In 1990, a former military prosecutor, Julian Shulmeister, published a book indicating that Babi Yar, a former military shooting range with deep ravines, was not selected by the Germans by chance but because it could accommodate hundreds of thousands of corpses. He claimed that on September 29–30, 1941, the occupiers killed about 35 thousand people. In total, 150 thousand Jews died in the ravine.4 Subsequently, the figures of this non-professional historian have been corrected somewhat by professional research. To date, the number of Jewish victims at Babi Yar ranges from 39 to 45 to 70 thousand people. The gap in the numbers is due to different methodological approaches to the calculations, mainly whether the numbers are for individual “actions” in 1941 or are based on eyewitness testimony.
Sources
This article focuses on materials about Babi Yar published in Ukraine, mainly by Ukrainian scholars and witnesses of the Holocaust. Although, materials published abroad are mentioned. All known evidence about the crimes at Babi Yar can be divided into several typologies:
- Trial materials
- Collections of German documents and materials about events in Ukraine, including Babi Yar
- Reports from representatives of Soviet state security agencies on the situation in occupied Kyiv;
- Protocols of interrogations of surviving victims of the executions, eyewitnesses to the extermination of Jews, and participants in the burning of corpses
- Collections of memoirs of survivors of the Nazi occupation
Eyewitness accounts began to appear in 1946, although many of them were recorded immediately after the liberation of Kyiv in the fall of 1943. The first materials were published by the periodical press (Pravda Ukrainy and other Soviet newspapers). In the early 1990s, similar articles appeared in newspapers and magazines like Evreiskie Vesti and Kyiv. Since Ukrainian independence, the historiography of Babi Yar has expanded significantly using documents from National Socialist and Soviet periods, as well as memoir collections. These materials were published both in Ukraine and abroad, primarily thanks to the social activities of Ukrainian Jews in Israel, as well as the scientific staff of the Yad Vashem memorial complex. Among the earliest works, are the collections of Shmuel Spector and Mark Kipnis, historian Itzhak Arad, and Ephrem (Ephraim) Bauch, the head of the Union of Russian-language Writers of Israel, stand out.5 In 1993 and 1997, the memoirs of the former prisoners of the Syretsky concentration camp, who participated in the burning of corpses in the fall of 1943, were published abroad in separate publications.6
In Ukraine, the first collections of Soviet documents and Kyiv residents’ memoirs began appearing between 1995 and 2001, compiled by Leonid Abramenko and Ilya Levitas.7 They were followed by the publication of documents by local Kyiv historians Vitaly Nakhmanovich and Tatiana Evstafieva.8 Kharkiv researcher Alexander Kruglov carried out the important, painstaking, and necessary work of collecting, processing, and publishing German documents from the period of National Socialism. The historian and philosopher has published several collections of documents, which are currently one of the main sources for the study of the executions of Jews at Babi Yar.9 Among the memoirs, one can highlight the work of Andrey Kravchuk (excerpt from the book Memoirs of Kravchuk). The author recorded and published his first-hand accounts. In a small brochure, his grandfather, who lived near the ravine during the war, talked about the fate of some Jews in Kyiv and Proskurov (now Khmelnytskyi).10 In general, there are few separately published memoirs about the executions of Jews at Babi Yar.

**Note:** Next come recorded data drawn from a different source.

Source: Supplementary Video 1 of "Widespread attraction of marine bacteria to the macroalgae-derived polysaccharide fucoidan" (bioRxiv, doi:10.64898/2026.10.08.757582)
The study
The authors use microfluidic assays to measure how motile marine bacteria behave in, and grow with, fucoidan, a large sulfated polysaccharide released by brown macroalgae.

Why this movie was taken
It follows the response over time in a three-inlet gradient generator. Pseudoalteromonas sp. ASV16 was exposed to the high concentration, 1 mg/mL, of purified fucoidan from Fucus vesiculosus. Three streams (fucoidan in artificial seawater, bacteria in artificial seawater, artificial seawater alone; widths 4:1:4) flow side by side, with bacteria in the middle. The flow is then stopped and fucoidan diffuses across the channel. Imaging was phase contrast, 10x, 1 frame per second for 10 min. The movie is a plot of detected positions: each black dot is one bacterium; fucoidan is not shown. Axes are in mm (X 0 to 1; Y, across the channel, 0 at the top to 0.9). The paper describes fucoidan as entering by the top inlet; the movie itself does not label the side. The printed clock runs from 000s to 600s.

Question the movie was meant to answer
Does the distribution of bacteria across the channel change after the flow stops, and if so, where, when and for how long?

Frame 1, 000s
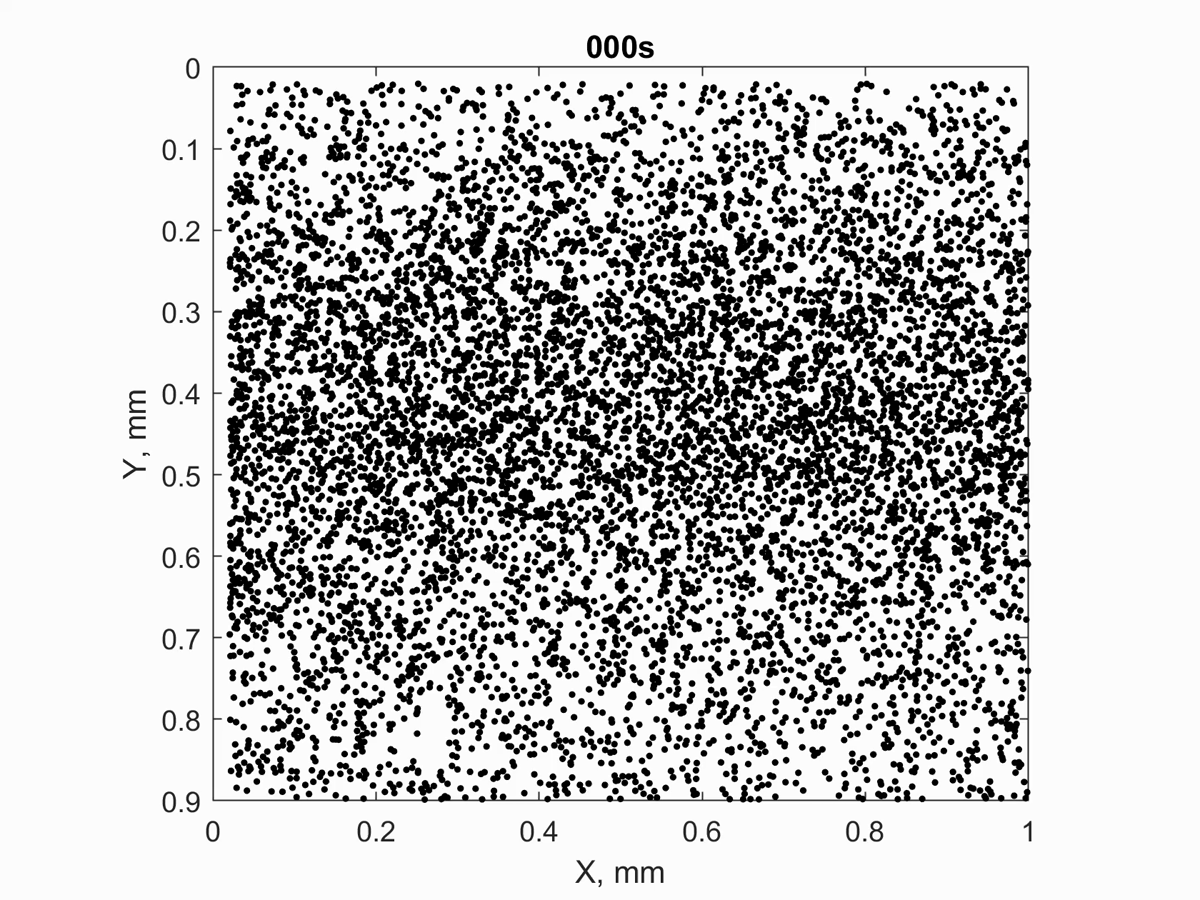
Pseudoalteromonas sp. ASV16 is a motile marine bacterium, and the assay asks whether its cells swim toward fucoidan, away from it, or simply spread. Bacteria in this genus typically swim with a polar flagellum, and in chemotactic bacteria generally, receptors compare attractant levels over time and bias reorientation so that favourable runs last longer. Polysaccharides are thought to need transport into the periplasm before they can be sensed, yet this same strain responded more strongly to the largest laminarin fraction than to smaller ones (PMC10700628), so the cue here could be large pieces of the polymer, smaller fragments or associated molecules. Flow keeps the three streams side by side; once it stops, fucoidan should diffuse slowly as a large polymer, leaving a gradient that fast swimmers can explore within seconds to minutes.

At clock zero the population is still centred near its inlet stream, densest at about 0.25 to 0.52 mm across the channel and thinning toward both sides. The 4:1:4 layout predicts a band only about 0.1 mm wide, yet cells already reach both sides, so they have probably begun swimming out, perhaps with some mixing as flow stopped. The flank on the presumed fucoidan side already holds cells about 30% more densely than the other, most clearly between 0.2 and 0.4 mm. One frame cannot separate early attraction, which could begin while the streams still touch, from an off-centre stream. No layer has formed at either wall, making this the baseline.

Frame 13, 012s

In 2012, the Soviet journalist of Jewish origin Elena Rybina-Kosova, who was nine years old in 1941, published a book. She lived in the center of Kyiv, but with the advance of German troops, she was evacuated to Kuibyshev (now Samara). After the liberation of the Ukrainian capital, she returned home. In 1975, she was commissioned to write an essay about the Jewish tragedy in her hometown. Rybina found survivors of the executions of Kyivian Jews and surviving prisoners of the Syretsky camp and interviewed them. The memoirs of Dina Pronicheva and her son, as well as other testimonies, appear in Kuzma Dubina’s publication During the Years of Difficult Trials. In 2015, the second edition of the book was published, supplemented by the Kyivian woman’s memories in the essay We Could Not All Exist.11
For many years, Kyivian historian Boris Zabarko, a former prisoner of the Shargorod ghetto and the chairman of the All-Ukrainian Association of Former Jewish Prisoners of Ghettos and Nazi Concentration Camps, has been collecting evidence. Several collections of Jewish memoirs were published under his editorship. Among the published stories are some that relate to occupied Kyiv. Some of the memoirs had previously been published in Jewish and other newspapers, after which they were included in the first collections.12 Among the latest published sources, one can point to the books of Kyivian historians, which collected memoirs of Kyiv’s residents about the executions at Babi Yar,13 also the memoirs of the Righteous Sofia Yarova.14
Literature
The collapse of the USSR triggered a gradual shift away from the party nomenklatura influence on the methodology and topics of scientific research. This contributed to the fact that Babi Yar became a place of close and constant attention from scientists, religious and public organizations. Scientific publications that appeared after 1991 opened new horizons for further research on the topic. The first books on Holocaust commemoration were published, execution sites began to be studied, and calculations were made of the number of victims.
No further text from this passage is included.